James argues that what is characteristic of assholes is that they systematically "act out of a deep-rooted sense of entitlement, a habitual and persistent belief that they deserve special treatment." He develops a typology of different kinds of assholes, and also theorizes about the rise of "asshole capitalism," which is where:
market thinking. . .[sets] "in motion a spiral of market-induced erosion of other-regarding and ethical values, which in turn prompts greater reliance on markets, which in turn further erodes values, and so on."
A society caught in that spiral, James argues, is a society in distress. The institutions that sustain capitalism—public education, religion, family, law—begin to fray, resulting in a profusion of assholes. . . "Society becomes awash with people who are defensively unwilling to accept the burdens of cooperative life, out of a righteous sense that they deserve ever more."
One can, without romanticizing the past, find this to be a plausible description of our current trajectory.
I haven't read James' book yet, but I'd like to see a discussion of asshole academia. Certainly everyone reading this knows people whose sense of self regard is so buffoonishly high that they are to a large extent simply not capable of envisioning and acting out of a concept of either the communal good or the good of individual members in the community. What factors in academia might select for such people. What forces might increase such personality traights among those of us in academia?
I can think of a couple:
- The job market. The way you have to sell yourself is both easier if you already are an asshole, and tends to bring out one's inner asshole.
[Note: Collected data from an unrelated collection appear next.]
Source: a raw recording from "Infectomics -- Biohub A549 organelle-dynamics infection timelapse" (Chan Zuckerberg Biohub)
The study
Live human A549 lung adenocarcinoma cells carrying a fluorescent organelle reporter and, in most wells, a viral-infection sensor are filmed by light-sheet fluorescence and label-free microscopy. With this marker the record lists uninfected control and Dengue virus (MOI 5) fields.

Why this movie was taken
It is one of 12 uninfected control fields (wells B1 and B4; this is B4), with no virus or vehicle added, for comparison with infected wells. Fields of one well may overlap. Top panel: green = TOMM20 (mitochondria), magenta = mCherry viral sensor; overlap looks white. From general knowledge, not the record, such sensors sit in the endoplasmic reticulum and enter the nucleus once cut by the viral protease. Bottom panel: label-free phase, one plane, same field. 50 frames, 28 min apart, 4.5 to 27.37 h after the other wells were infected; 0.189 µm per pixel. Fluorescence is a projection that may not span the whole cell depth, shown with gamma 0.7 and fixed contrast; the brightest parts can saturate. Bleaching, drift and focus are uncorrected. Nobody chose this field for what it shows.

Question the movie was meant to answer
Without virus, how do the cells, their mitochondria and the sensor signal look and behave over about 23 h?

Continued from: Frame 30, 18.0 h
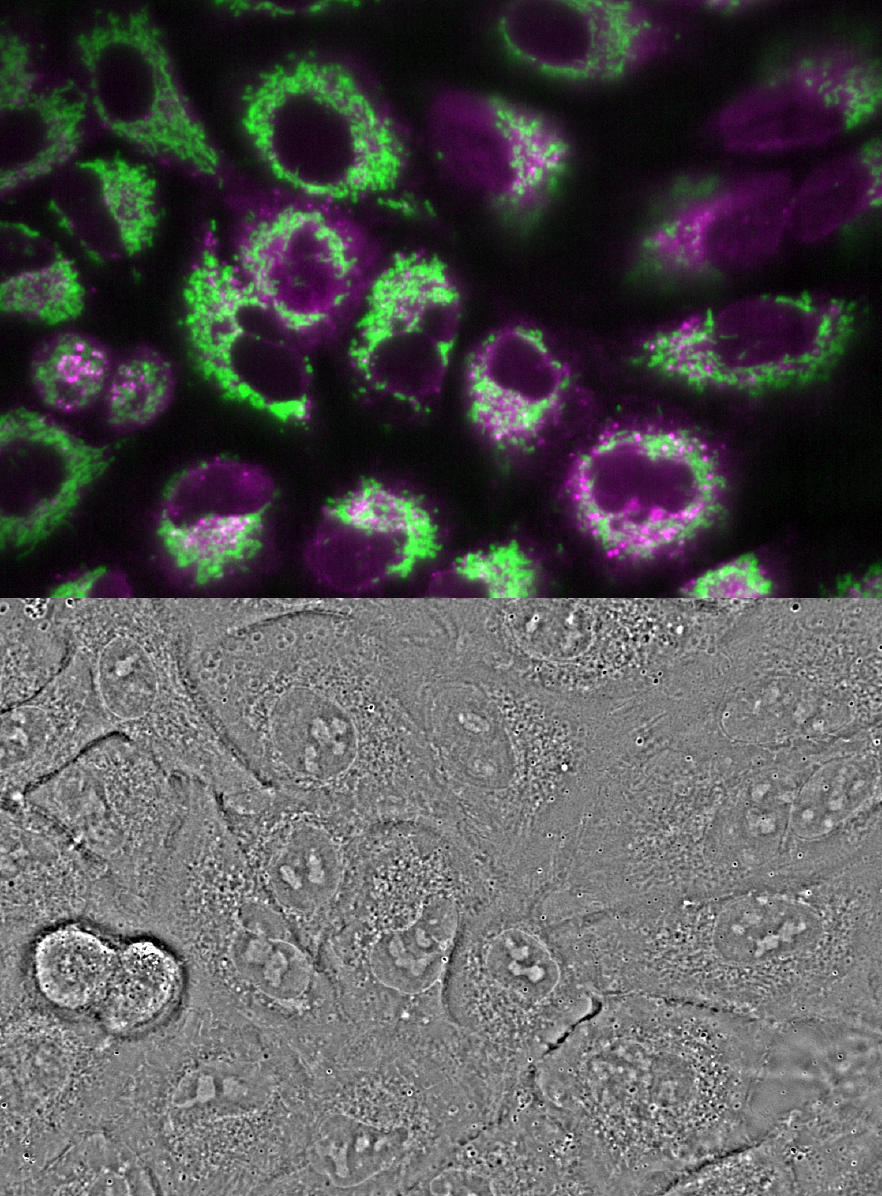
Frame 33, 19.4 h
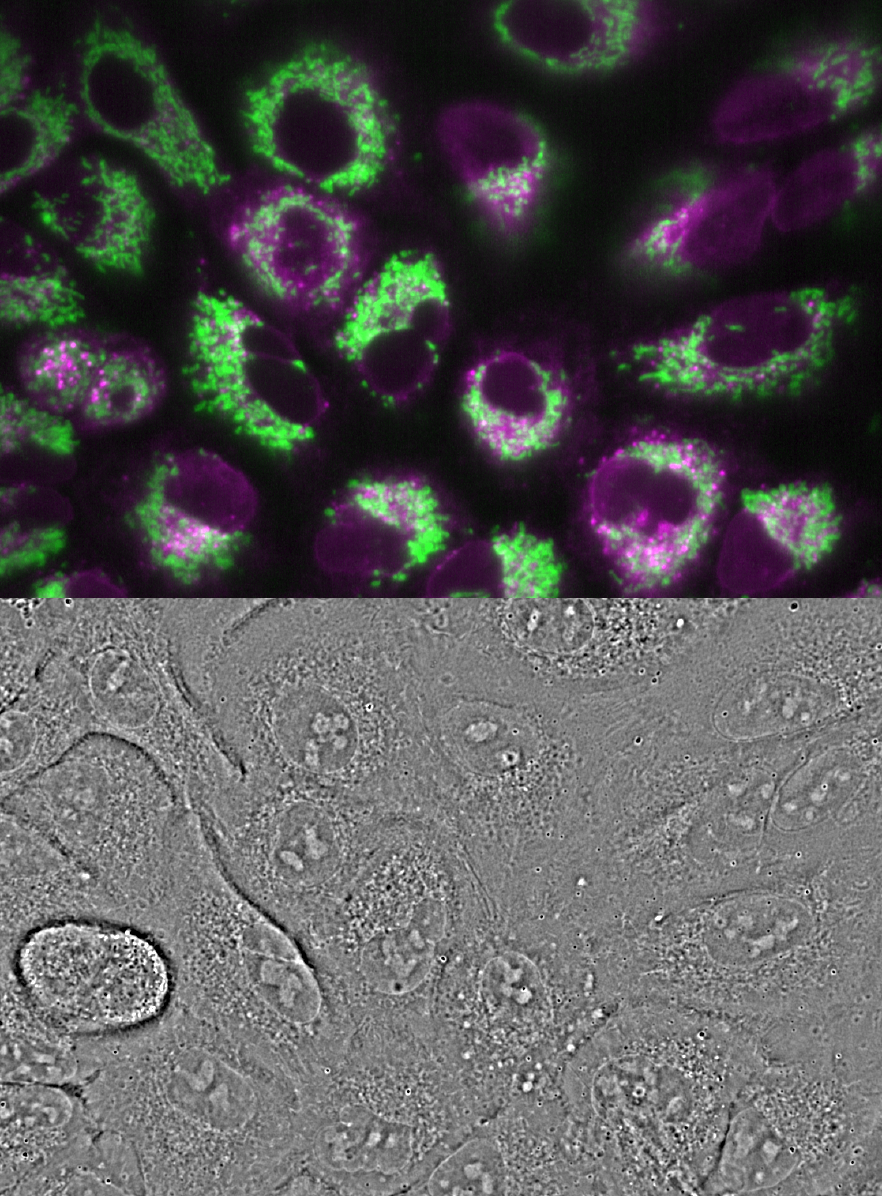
The sensor-rich pair at the left now looks like a failed cytokinesis. The cleft between the two rounded halves shallows by 18.5 h, when a faint line still crosses between them, and is gone by 19.0 h, leaving one smooth oval whose two mitochondrial clusters, each around a sensor-poor centre, lie close together. The furrow probably regressed before abscission, which would make a binucleate cell. Daughters pressed tightly together remain possible. In other cells, regression can follow trapped chromatin or a poorly anchored contractile ring; neither is visible here.

Just below, an edge cell divides normally: it is a sphere at 18.5 h and two flattening cells by 19.0 h, with mitochondria again on the sides away from the division plane.

The older binucleate cell loses its even ring. Its nuclei now lie off-centre, and mitochondria crowd the opposite side and below as a probable daughter of the lower-border division spreads into the adjacent gap. Contact may have reset its polarity. The cell behind it, in interphase with nucleus and nucleoli intact, bears marginal beads, probably blebs, from 19.0 h that have gone by 19.9 h. No nucleus fills brightly with sensor.

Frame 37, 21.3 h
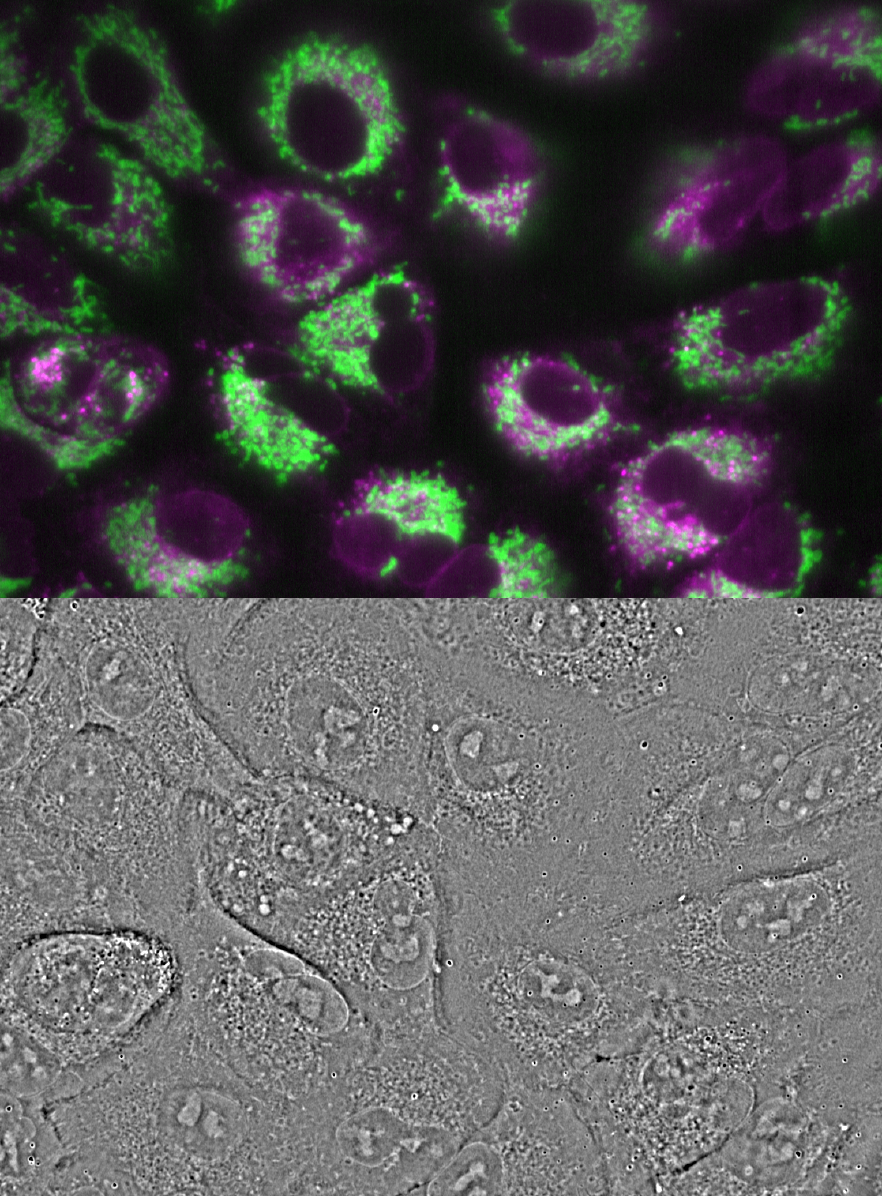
The sensor-rich cell that probably failed cytokinesis is respreading as one unit. It stays domed through 20.4 h, then its edge turns angular and flattens, about three hours after dividing; the normal divisions here respread within about an hour. Two mitochondrial and sensor clusters sit apart within one outline, and no furrow returns. This supports a binucleate product, though tightly pressed daughters are not excluded. A neighbour's mitochondria now extend beneath its lower margin.

The sensor-bearing cell nearer the centre pulls in. Dense beads line its margin at 20.4 h and have become fewer by 21.3 h, probably blebs or folded membrane from edge retraction, and its nucleus and mitochondria remain intact.

Just below it, a cell with a lobed or double nucleus swings its mitochondria from above the nucleus to beside it by 20.4 h, so nucleus and organelles probably turn together. Its similar neighbour compacts its long crescent. No cell rounds up anew, and no nucleus fills brightly with sensor.

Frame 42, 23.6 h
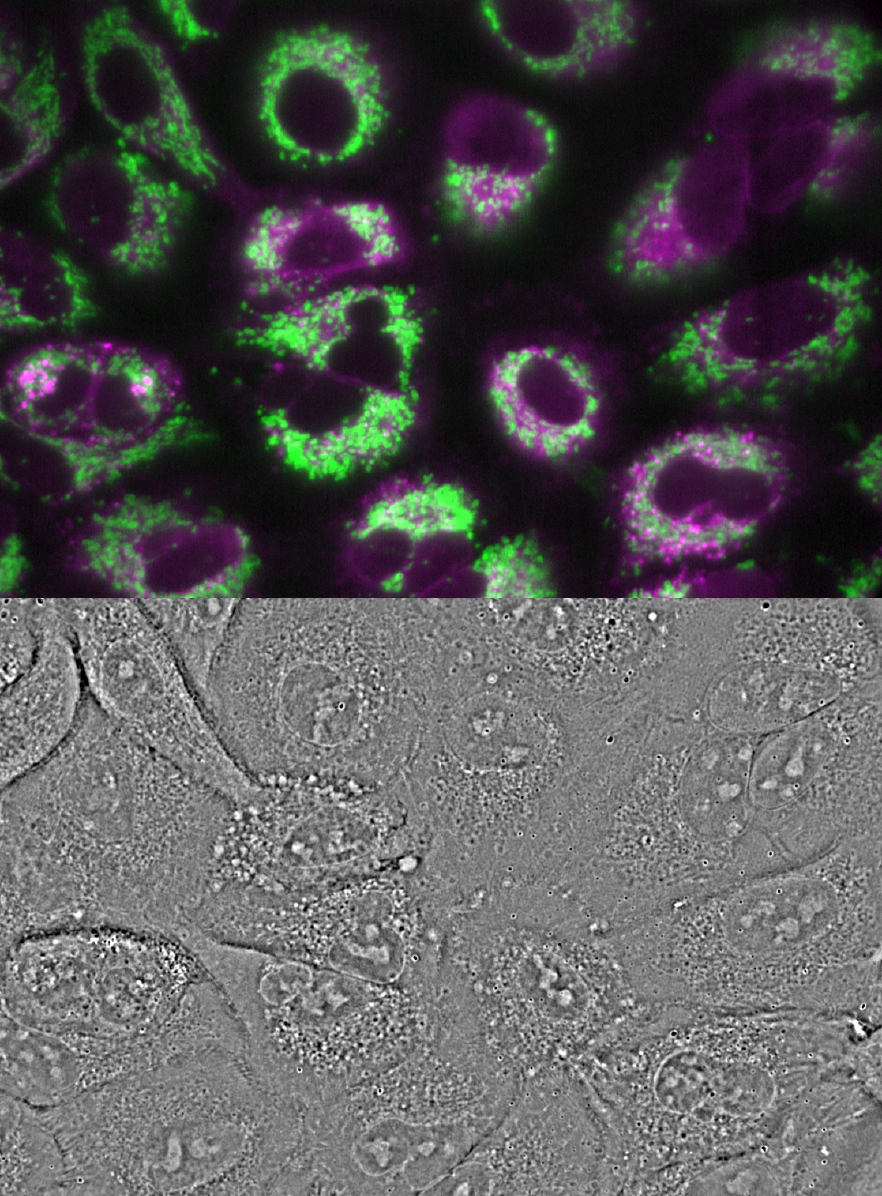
The two central cells with lobed or double nuclei reorganise without dividing. In the lower cell, the mitochondrial crescent swings from beside the nucleus to beneath it, in step with the nuclear lobes, supporting the idea that nucleus and organelles turn as a unit. By 23.2 h the nuclei of the two cells abut, with most mitochondria on their outer sides: daughter-like geometry without a fresh division, probably set by crowding or contact polarity, although these long-standing neighbours could be sisters from before filming.

The sensor-bearing cell above them narrows. Its mitochondria scatter into streaks by 22.2 h, then regroup around the nucleus by 23.2 h. Marginal beads persist, so their earlier thinning was not recovery; repeated retraction or mild stress could explain them.

The cell from the failed cytokinesis now shows two rounded nuclei, both darker in sensor than their cytoplasm. A continuous bridge of sensor-bearing cytoplasm joins the space between them, whereas a dark seam separates this cell from the neighbour beneath. This strengthens the binucleate reading. At the lower right, the early binucleate cell again has mitochondria almost encircling its paired nuclei as a neighbour draws away. No nucleus fills brightly with sensor.

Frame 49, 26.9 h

Take a typical job question, "how do you envision seeing your research develop of the next five or so years?" Now nobody who is actually a very good philosopher could possibly answer this honestly, because creative people end up working on surprising things. But someone with a buffoonishly high sense of self-regard will have a much less hard time selling themselves while answering such questions.
- The academic star system. I suspect any social organization with a star system and/or romantic cult of genius attracts and creates assholes.
- The way people are in the end evaluated almost entirely on research (and I don't just mean at one's own institution, nobody is famous for doing the kind of humble work that is necessary to keep a department running). If you live in an ecosystem where there is not much respect for doing things like advising undergraduates, this is going to push people to be less concerned for the common good.
- Neo-liberalism generally sinking into academia. Consider the erosion of power of faculty senates and all of the other myriad way (esp. "assessment") academics are increasingly treated like atomized employees instead of members of a guild.
- Lack of a shared ethic of institutional loyalty. While this is surely the result of the star system and neo-liberalism, I think it has causal heft in it's own right, bringing people to focus more on what is good for them and not on what is good for their community.
- The ubiquity of critique helping to give rise to what Graham Harman calls "the sneer from nowhere." For a nice related meditation, see a recent post by Levi Bryant HERE.